Problem details. Show the lines below that contain the string "report".

========

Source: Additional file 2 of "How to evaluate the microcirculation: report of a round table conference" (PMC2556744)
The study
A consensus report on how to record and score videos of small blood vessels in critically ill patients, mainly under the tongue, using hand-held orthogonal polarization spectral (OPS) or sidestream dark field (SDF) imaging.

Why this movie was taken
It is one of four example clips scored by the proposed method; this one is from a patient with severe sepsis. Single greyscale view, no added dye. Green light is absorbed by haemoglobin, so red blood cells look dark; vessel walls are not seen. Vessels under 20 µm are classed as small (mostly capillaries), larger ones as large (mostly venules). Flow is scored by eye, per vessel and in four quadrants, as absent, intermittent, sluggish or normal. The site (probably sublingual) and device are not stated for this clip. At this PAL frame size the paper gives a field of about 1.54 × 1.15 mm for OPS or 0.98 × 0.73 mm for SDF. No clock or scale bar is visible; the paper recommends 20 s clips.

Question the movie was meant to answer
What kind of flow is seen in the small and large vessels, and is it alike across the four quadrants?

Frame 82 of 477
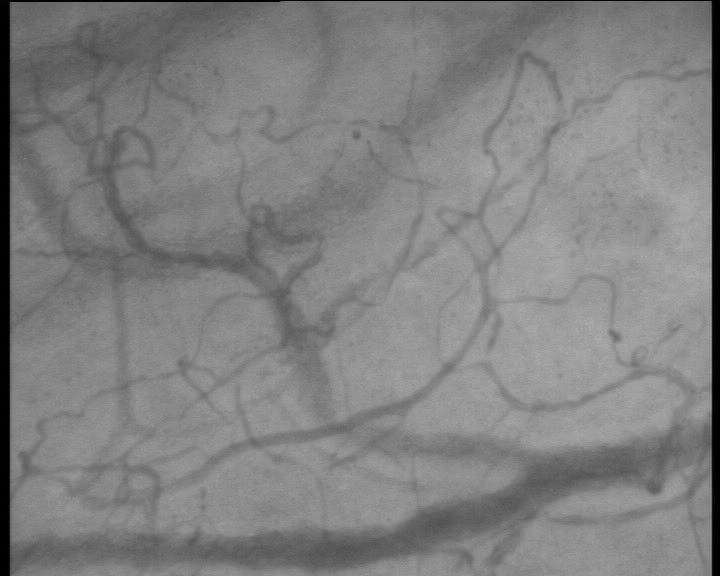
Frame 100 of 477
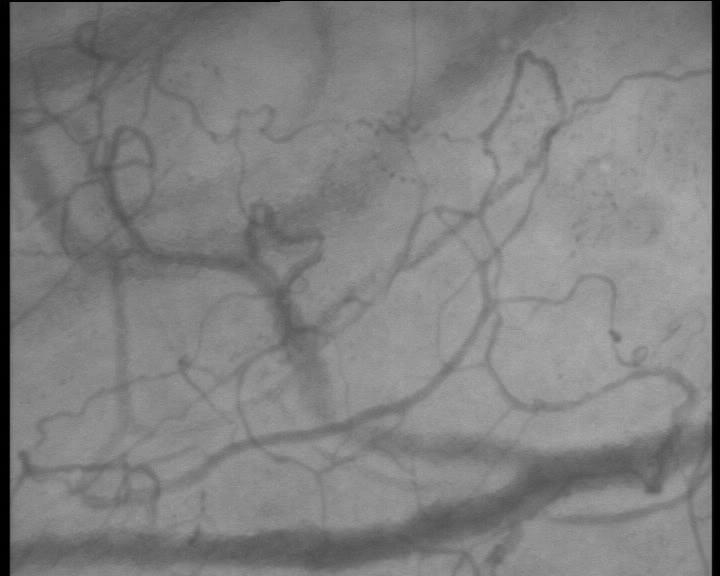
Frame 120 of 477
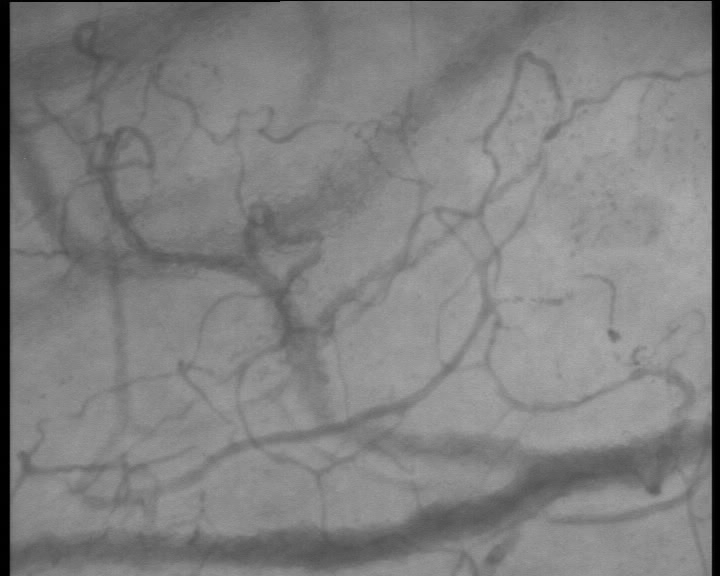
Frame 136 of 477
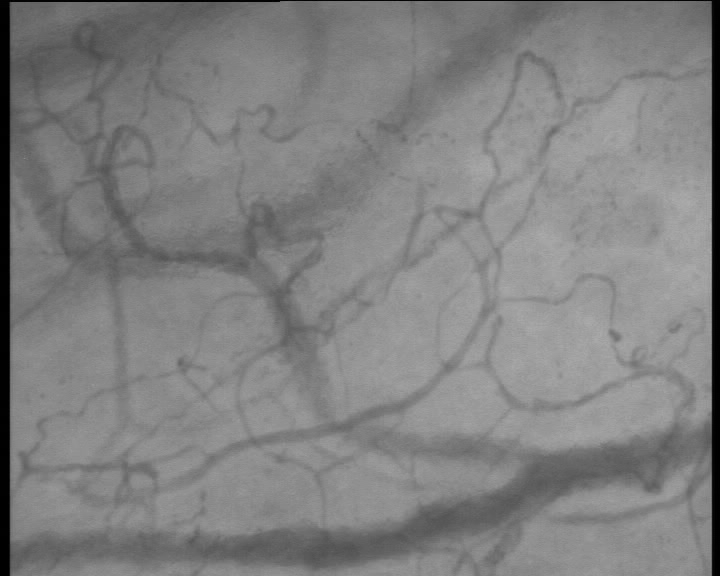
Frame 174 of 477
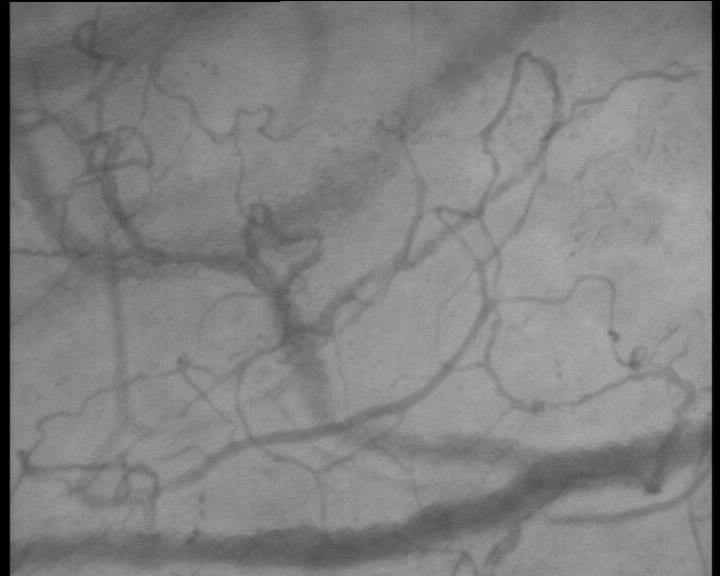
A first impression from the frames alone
A short wide path seems to join the supply vessel directly to the large venule, and leukocyte-like bodies roll along it. Seen: red cells run along the curved vessel to the junction, and part of the stream enters the tributary, which is wider than a capillary, keeps a nearly continuous column and drains to the large venule without an obvious capillary stretch. Slow bright bodies start rolling soon after the junction. Established: rolling is mainly a property of venular endothelium, and shunting past capillaries has been proposed in sepsis. Inference: this may be a preferential channel or arteriole-to-venule connection, with the wall changing to a venular type close to the junction. The alternative is that the curved vessel is itself a venule. The notes call this route a tributary but do not address the conflict between arterial-side supply and rolling on its wall.

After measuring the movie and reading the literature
Capillary-sized branch, not a clear shunt
A branch that seemed to carry blood straight from a small artery to a vein begins as narrow as a neighbouring capillary, and all slow white-cell-like bodies lasting half a second or more were seen only further along, once other small vessels had joined it.

Not testable here: oxygen saturation, wall type and depth. Not tested: whether such a route recurs in other clips. Everything below concerns one junction in one clip.

The first reader proposed that a wide tributary joins a curved supply vessel directly to a large venule, with leukocyte-like bodies rolling from soon after the junction. The route exists, but its width and the place of rolling were misread.

The curved vessel does supply the junction: about 75 px per frame towards it (CI 70-95), and flow leaves through all three outlets tested, B, C and E (E only just). It is best read as a terminal arteriole.

The tributary B begins narrow. Its red-cell column is 4.7-7.1 px over the first 85 px, like most of capillary C from the same junction, and cells pass in trains with gaps. One side vessel, H, clearly flows into it at about 135 px; inflow from F and G is not established.

Long-lasting slow bodies are found only downstream: 7 of 7 tracks at the stricter threshold and 21 of 21 at the looser one lie beyond 140 px, with none in the first 140 px and none along 392 px of the supply vessel. The detector recovered 60 of 60 injected bodies of amplitude 8 or more in both places, but only 26 and 38 of 60 at amplitude 6, so faint ones could be missed. Shorter slow events begin nearer. One body fell from 18-30 to about 4 px per frame at about 95 px. A second, entering at frame 333, probably did the same near 146 px. The other six of eight bright inlet events were not followed. So there is no conflict between arterial supply and rolling: none was detected on the arterial-side wall. Why bodies slow (wall, widening or confluence) is untested.

Capillary C leaves the same junction and reaches the same confluence over about the same length (236 against 230 px). It is faster than B's inlet (37 against 26 px per frame), but B is faster than C beyond about 60 px (54). By my arithmetic B's transit is similar or slightly shorter, about 5.5 against 6.2 frames. This leaves a functional shunt possible (about 12%) but unsupported. Overlap in depth also remains possible, since no body was followed across the junction and A-to-B coupling is marginal.

The source paper gives scores for this clip and a general remark on rolling in larger venules; none of its three figures shows it. Sublingual rolling in sepsis has been counted (PMC6164176), and adhesion at the capillary-to-venule transition is described (PMC6008471). This is a tidy case of known physiology.

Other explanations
1. Preferential channel or functional shunt, about 12%. For: one traceable route of about 334 px (0.45 mm if SDF), brisk flow, transit similar to or slightly quicker than C. Against: capillary-calibre inlet and a neighbouring capillary of equal length from the same junction. Not excluded without saturation data.
2. A is a venule, about 3%. For: calibre is not diagnostic. Against: divergent flow in 3 of 3 tested outlets, fast flow, 0 rolling tracks in A with 60/60 injected bodies detected at amplitude 8 or more.
3. Bright bodies are plasma gaps or image artefacts, about 2%. Against: tracks last up to 43 frames at threshold 3 while red cells move 26-54 px/frame; 0 tracks in A.
4. A and B merely overlap in depth, about 3%. For: A-to-B coupling is only marginal and no body was followed from A into B. Against: bright events enter B at the junction itself and run away from it (8 events).

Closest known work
Nearest: PMC6164176 (passages opened), rolling leukocytes counted in sublingual SDF clips (median 26 per field in septic shock, 9.8 in controls), primarily in post-capillary venules. Same: imaging, site type, slow bodies. Differs: does not map where rolling starts along one route.
PMC6008471 (passages opened): leukocyte adhesion is maximal near the capillary to post-capillary venule transition, at expansions. Same: place. Differs: mouse pial vessels and microfluidics.
PMC5438556 and PMC4208634: abstracts in search only; venule-restricted recruitment, and margination at arteriole shear.
Left as new: only the position of onset in one human vessel.

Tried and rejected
Haemoglobin saturation: impossible with one colour. Following a body from A into B: not achieved; coupling of A's end to B r=0.13 (null 0.12), C r=0.19 (0.13), E r=0.13 (0.12), lags uncorrected. Directions in F, G, J, D, D2 and the branch at (405,405) not relied on. My earlier claims that B is no faster than C, that F is a proven inlet, and that every neighbouring venule is bright were withdrawn or narrowed. Fate of 6 of 8 inlet events: not resolved.

========

Answer space.
Source: Additional file 2 of "How to evaluate the microcirculation: report of a round table conference" (PMC2556744)
A consensus report on how to record and score videos of small blood vessels in critically ill patients, mainly under the tongue, using hand-held orthogonal polarization spectral (OPS) or sidestream dark field (SDF) imaging.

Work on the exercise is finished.